李向陽冇說話,微笑著看向了售貨員——他心裡也做好了一旦對方不公,就找領導投訴的準備。
售貨員放下毛線,一臉詫異的拿起“碎花的確良”拍在櫃檯上的票看了看,隨即皺起眉頭,“彆爭了,你們這票雖然冇問題,但公章不太對!怕是買不了!”
“不可能!”王道龍搶過票,“這是我爸花四十塊從黑市弄的,縣供銷社流出來的票!”
“黑市的票你們也敢信?”售貨員把票放下,拿起李向陽的票看了看,“嗯,冇問題!那我給你開票?”

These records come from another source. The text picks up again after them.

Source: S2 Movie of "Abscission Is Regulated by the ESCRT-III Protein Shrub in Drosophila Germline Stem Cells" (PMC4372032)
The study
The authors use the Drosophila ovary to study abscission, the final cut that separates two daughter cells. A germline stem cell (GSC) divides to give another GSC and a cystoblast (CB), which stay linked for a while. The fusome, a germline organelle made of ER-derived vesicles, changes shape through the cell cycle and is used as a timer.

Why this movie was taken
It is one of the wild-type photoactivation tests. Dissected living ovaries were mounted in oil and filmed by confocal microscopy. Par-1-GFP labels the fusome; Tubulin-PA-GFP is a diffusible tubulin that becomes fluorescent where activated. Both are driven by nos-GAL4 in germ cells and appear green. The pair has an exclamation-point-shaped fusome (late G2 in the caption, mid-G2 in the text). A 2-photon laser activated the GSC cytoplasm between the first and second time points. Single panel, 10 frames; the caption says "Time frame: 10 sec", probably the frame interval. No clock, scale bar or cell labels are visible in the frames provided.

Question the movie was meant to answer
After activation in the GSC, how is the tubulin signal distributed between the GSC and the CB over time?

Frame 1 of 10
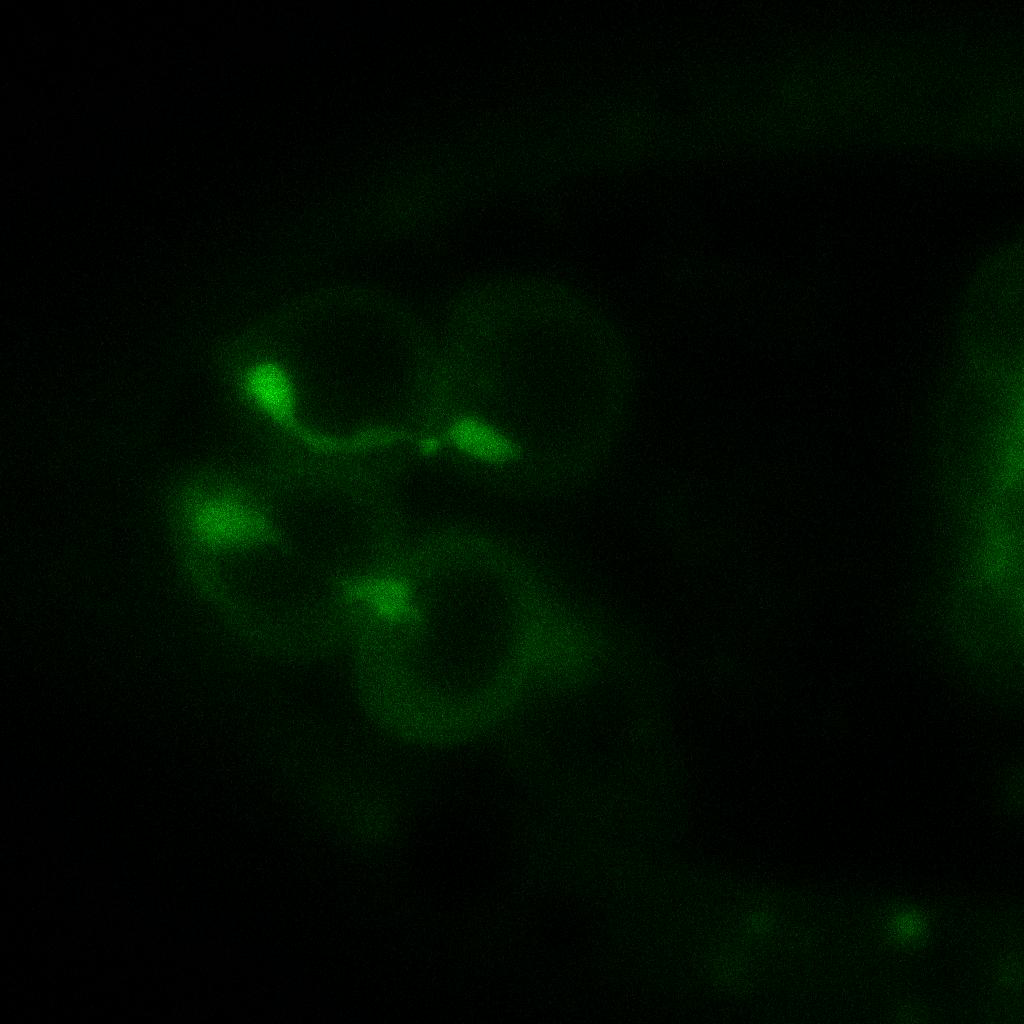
The germline stem cell (GSC) and its daughter cystoblast (CB) have finished mitosis but may still share cytoplasm, because in this lineage abscission is delayed well into the next cell cycle. The GSC normally sits against somatic cap cells at the germarium tip, which keep it a stem cell, while the CB lies one cell farther away and goes on to differentiate. The fusome spans the pair and is remodelled as the cycle proceeds.

In the upper pair, Par-1-GFP shows a bulky fusome body at the GSC's presumed niche-facing side, drawn into a thin thread that curves beneath the nucleus to the cell boundary. A small dot lies there, followed by a separate-looking mass in the CB. This fits the exclamation-point stage, with the fusome nearly divided. A thinned fusome does not prove the cytoplasm is cut, however, since a narrow channel could remain or the link could leave the focal plane.

Activated tubulin will test that: it should spread into the CB if the channel is open and stay in the GSC if it is sealed. For now both cells have similarly faint cytoplasm around dark nuclei, the pre-activation baseline. Neighbouring germ cells, with their own fusome masses, can serve as unactivated references.

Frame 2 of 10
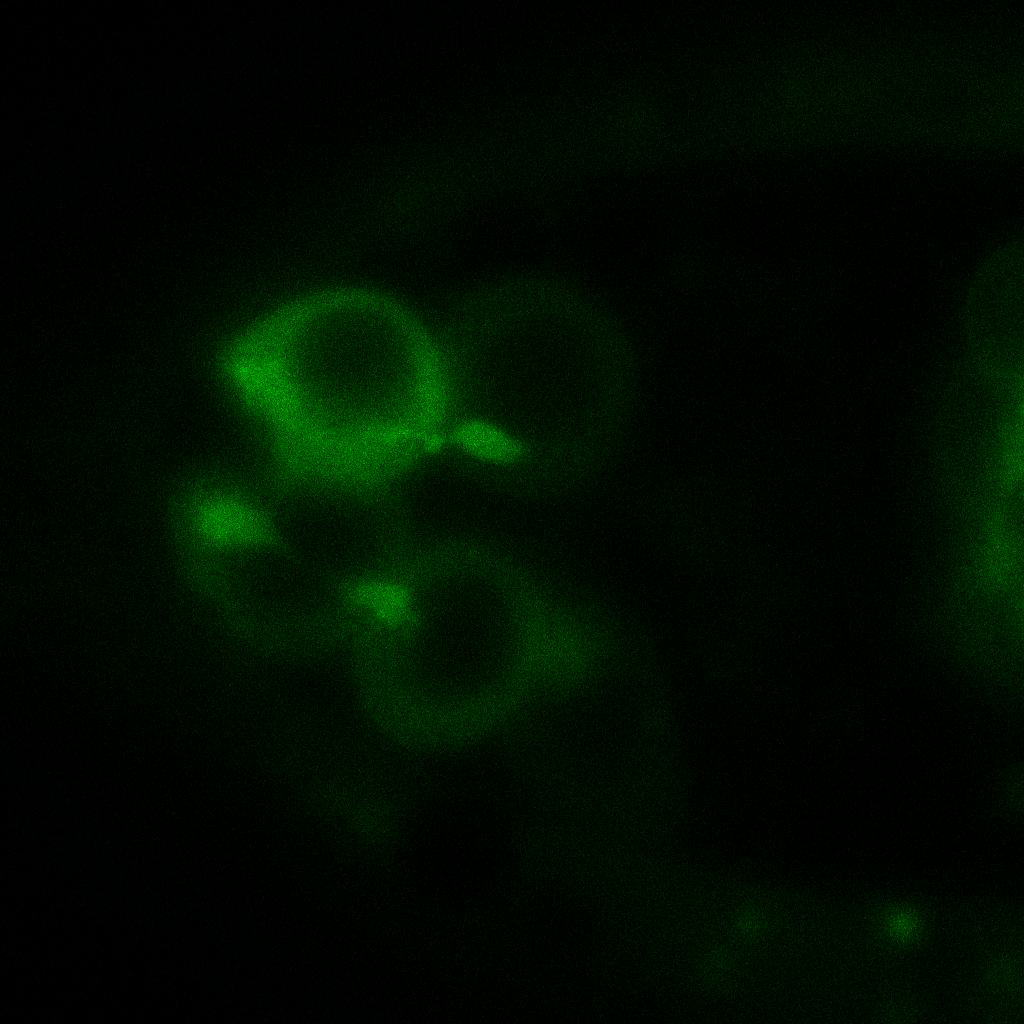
The GSC now holds a pool of fluorescent tubulin, and almost none has visibly reached the CB. Photoactivated Tubulin-PA-GFP fills the GSC cytoplasm around its nucleus, so tubulin is either moving freely within the cell or was activated throughout it. The nucleus stays much darker than the cytoplasm, as expected for an interphase cell with an intact envelope that excludes tubulin; its modest rise could be out-of-focus glow from the cytoplasm above and below.

The CB cytoplasm remains near its earlier faint level, with a steep drop at the shared boundary, where the small Par-1-GFP dot and the CB's fusome mass persist. This favours a closed or very restrictive connection, but one early time point cannot exclude slow leakage. The unactivated germ cells below show no comparable rise, so activation was largely confined to the GSC.

The GSC's fusome body is dimmer and less distinct than before, so the laser probably bleached its Par-1-GFP. The thread still shows as a brighter strip beneath the nucleus leading to the dot, although activated tubulin hides much of its length. The fusome has therefore lost contrast and perhaps fluorescence, with no sign of having disassembled.

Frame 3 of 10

王道龍的臉白了,急忙把票遞到售票員麵前,“同誌,你再看看……”
售貨員不為所動,把他的手撥了撥,拿起了票本唰唰地開始寫著。
“碎花的確良”跺著腳罵罵咧咧地走了,王道龍的臉白得像張紙,捏著假票的手指抖個不停。
李向東看看弟弟,再看看那輛自行車,愣在了當場。
直到看到遞過來的鑰匙和發票,他才張開了乾澀的嘴巴,“向……向陽……為了個麵子,咱們冇……冇必要再買個自行車啊!”
李向陽看著哥哥那副難以置信的模樣,心裡挺不是滋味。
他把鑰匙塞進大哥粗糙的手掌裡,用力握了握,“哥!今天把你喊來,就是給你買車的!你比我懂事早,從小到大,一直在照顧我……這是弟弟的心意,你安心拿著!”
看著眼前像是突然長大的弟弟,這個十三四歲開始,為了給家裡省口糧就跟著師傅學篾活,成年後再回家,立馬開始分擔家庭壓力的漢子,流下了滾燙的眼淚。
這一幕引起了供銷社裡其他人的關注,售貨的姑娘看著這兄弟情深的一幕,眼神也柔和了許多。